Ainsi, dans mon sac, me suit dans tous mes déplacements ce miroir acquis dans une brocante de la Châtre, lieu si cher à George Sand. En toute logique et contre toute argumentation rationnelle contradictoire, je me suis convaincue que ce petit miroir de poche lui avait appartenu (de quelle autre précédente détentrice pourrait-il s'agir puisque je l'ai trouvé précisément où est ssise la propriété de Nohant?) et que je détiens là une véritable relique. Sans doute la suivait-il aussi dans tous ses déplacements entre Paris et Nohant. Peut-être a-t-il été offert par l'un de ses amants ou la très tendre Marie Dorval, cadeau secret d'une relation provocatrice à l'époque? Ou est-ce un souvenir de son voyage à Venise avec Musset ou à Majorque avec Chopin? A-t-il vu ses yeux pleurer après une rupture ou l'a-t-il suivie lors de ses escapades nocturnes, déguisée en homme, même si je doute que George Sand ait eu beaucoup de cette coquetterie-là?
Je ne peux m'empêcher de penser que le petit paysage qui figure au dos de ce miroir a inspiré certaines dendrites aquarellées que l'auteure se plaisait à peindre, activité qui s'intensifia à la fin de sa vie. En histoire naturelle, la dendrite décrit de minuscules ramifications végétales fossilisées et imprimées sur des minéraux. En arts plastiques, il s'agit d'une technique aléatoire permettant de créer des images improbables. Au début des années 1860, George Sand se mit à réaliser de nombreuses dendrites. Sa technique, somme toute enfantine mais nécessitant de nombreux essais avant maîtrise, consistait à retoucher au pinceau ou à la plume une forme abstraite et nervurée obtenue par pression ou pliage de taches d’encre ou de pigment projetées sur le papier. Des paysages vaguement oniriques émergeaient de ces formes qu'elle retravaillait ensuite à l'aquarelle, et réhaussait de gouache et d'encre. Et elle contemplait longtemps ces taches avant de les métamorphoser en paysages, imaginant tout comme moi aujourd'hui les histoires qu'elles pourraient raconter.
"Aurore et Gabrielle Dudevant-Sand, Monsieur Fadet et le vieux château"
"Touffe d'arbres au rocher rose"
"Coteaux boisés" (Château de Nohant)
Commentaires
Délicat ce petit miroir, et si romanesque "son" histoire ;-)

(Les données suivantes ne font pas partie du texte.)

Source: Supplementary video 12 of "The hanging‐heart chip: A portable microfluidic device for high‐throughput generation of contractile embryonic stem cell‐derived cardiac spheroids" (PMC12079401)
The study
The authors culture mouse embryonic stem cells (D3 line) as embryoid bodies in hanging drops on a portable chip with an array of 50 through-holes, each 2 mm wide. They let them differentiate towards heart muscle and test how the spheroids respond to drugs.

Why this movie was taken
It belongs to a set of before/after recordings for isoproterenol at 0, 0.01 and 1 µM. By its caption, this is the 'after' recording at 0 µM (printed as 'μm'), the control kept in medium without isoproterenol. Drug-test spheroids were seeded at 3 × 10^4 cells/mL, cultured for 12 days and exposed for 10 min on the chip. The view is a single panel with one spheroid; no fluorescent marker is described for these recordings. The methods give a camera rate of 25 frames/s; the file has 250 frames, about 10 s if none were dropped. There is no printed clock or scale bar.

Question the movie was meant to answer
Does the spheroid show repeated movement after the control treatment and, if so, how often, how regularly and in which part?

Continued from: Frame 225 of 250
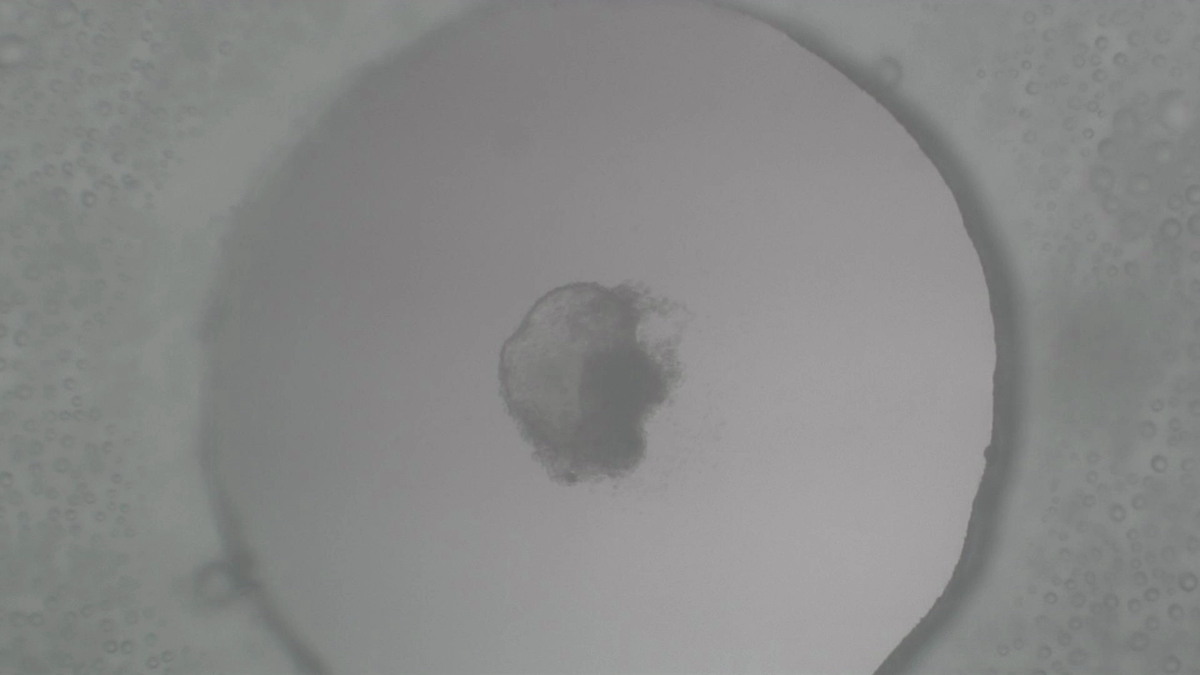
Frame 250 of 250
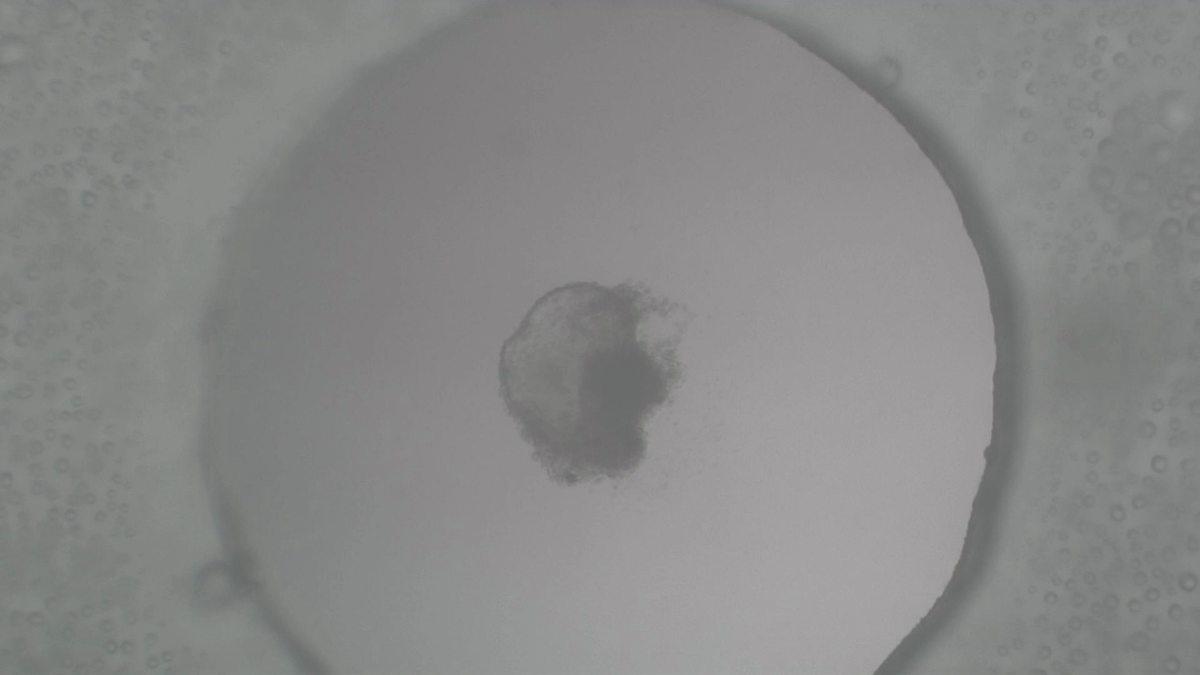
The embryoid body is still beating as the recording ends. It completes the contraction under way at frame 225, which peaks at frame 226, and beats again at frame 245 (about 9.0 and 9.8 s), 0.76 s apart. By frame 250 the tissue beside the pale gap has largely recoiled. The last two pulls, about 2.2 to 2.4 µm, lie at the lower end of the range seen before, too small a difference to call fatigue.

This makes 13 beats in 10 s. The mean interval is 0.79 s, or about 1.27 per second (76 per minute) at the stated camera rate, and every interval lies between 0.76 and 0.80 s. The strongest movement is always in the tissue between the cyst-like lobe and the pale gap, directed toward the dense mass.

This control body therefore has functional, spontaneously paced muscle after its time in medium without isoproterenol. Which cells pace it, and whether the dense core itself contracts, would need calcium imaging.

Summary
The embryoid body is a mixed aggregate grown from mouse embryonic stem cells, and it contains muscle that beats on its own. In such bodies generally, pacemaker-like cardiomyocytes depolarise spontaneously, gap junctions spread the excitation, and released calcium drives shortening that pulls passive neighbours. Isoproterenol can speed this rhythm through β-adrenergic receptors, but this control received none, so the beating is intrinsic.

A translucent, thin-rimmed lobe, probably a cyst, joins a dense mass with a frayed edge. On each beat the tissue between the lobe and the pale gap is pulled about 2 to 3 µm toward the dense mass, and the dense edge and far pole move up to about 1 µm the other way. Nearby frayed cells are dragged along, and the outer cyst rim moves outward by about half a micrometre. The pull lasts about 0.1 s at half height, then recoils fully. Beneath it the body turns very slowly, by about 0.2°, in its drop. A lighting fluctuation of similar rate crosses the cell-free medium, but it slips out of step with the beats, and the chip does not move with them.

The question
Yes, the spheroid shows repeated movement. It beats 13 times, at frames 8, 27, 47, 67, 87, 107, 127, 146, 166, 186, 206, 226 and 245. The mean interval is 0.79 s, about 1.27 beats per second or 76 per minute if the stated 25 frames per second holds. The rhythm is regular: every interval is 19 or 20 frames, the limit of the camera's timing. The strongest movement is in the tissue beside the pale gap, directed toward the dense mass. The opaque core is too featureless to follow, so the contracting cells are only probably located at or near that junction. The matching "before" recording shows the same body beating at about 1.27 per second with a similar pull of about 2.5 µm, so the control treatment changed neither visibly.

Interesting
1. The body pulls toward one junction while the cyst-like rim moves little and outward. The muscle probably sits where the dense mass meets the tissue beside the gap, with the lobe as passive, fluid-filled wall. I am confident of the movement pattern, less of which cells shorten. Sections stained for cardiac troponin T, with laminin and the endoderm markers GATA4 and SOX17, would test it.

2. Opposite sides of the body move within the same 0.04 s frame. This could mean fast electrical coupling or simply a mechanical pull from one small patch. The timing is clear at this frame rate, but its cause is a guess. Fast calcium imaging, with and without a gap-junction blocker, would separate these and locate the pacemaker.

3. Frayed cells border a pale space beside the strongest movement. They could come from a ruptured small cyst, cell death, handling, or repeated tugging on weakly attached cells. The fraying is clear, but its cause is a guess. Live/dead and cleaved caspase-3 staining, with time-lapse during culture and transfer, would help separate these.

I love that you have such 'reliquaries' in your pockets! George Sand is a favorite of mine too, certainly her romance is evident in your collection!
Ravissant billet. Je suis conquise par cette poétique de l'"écrasement" dont j'ignorais tout.
Très joli voyage , plein de délicatesse à travers ce précieux objet qui réfléchit et dont on doit prendre garde, comme disait Cocteau.
poétique...
Après tout cela, je suis effectivement convaincue que tu possedes le miroir de g. Sand...
A très bientôt.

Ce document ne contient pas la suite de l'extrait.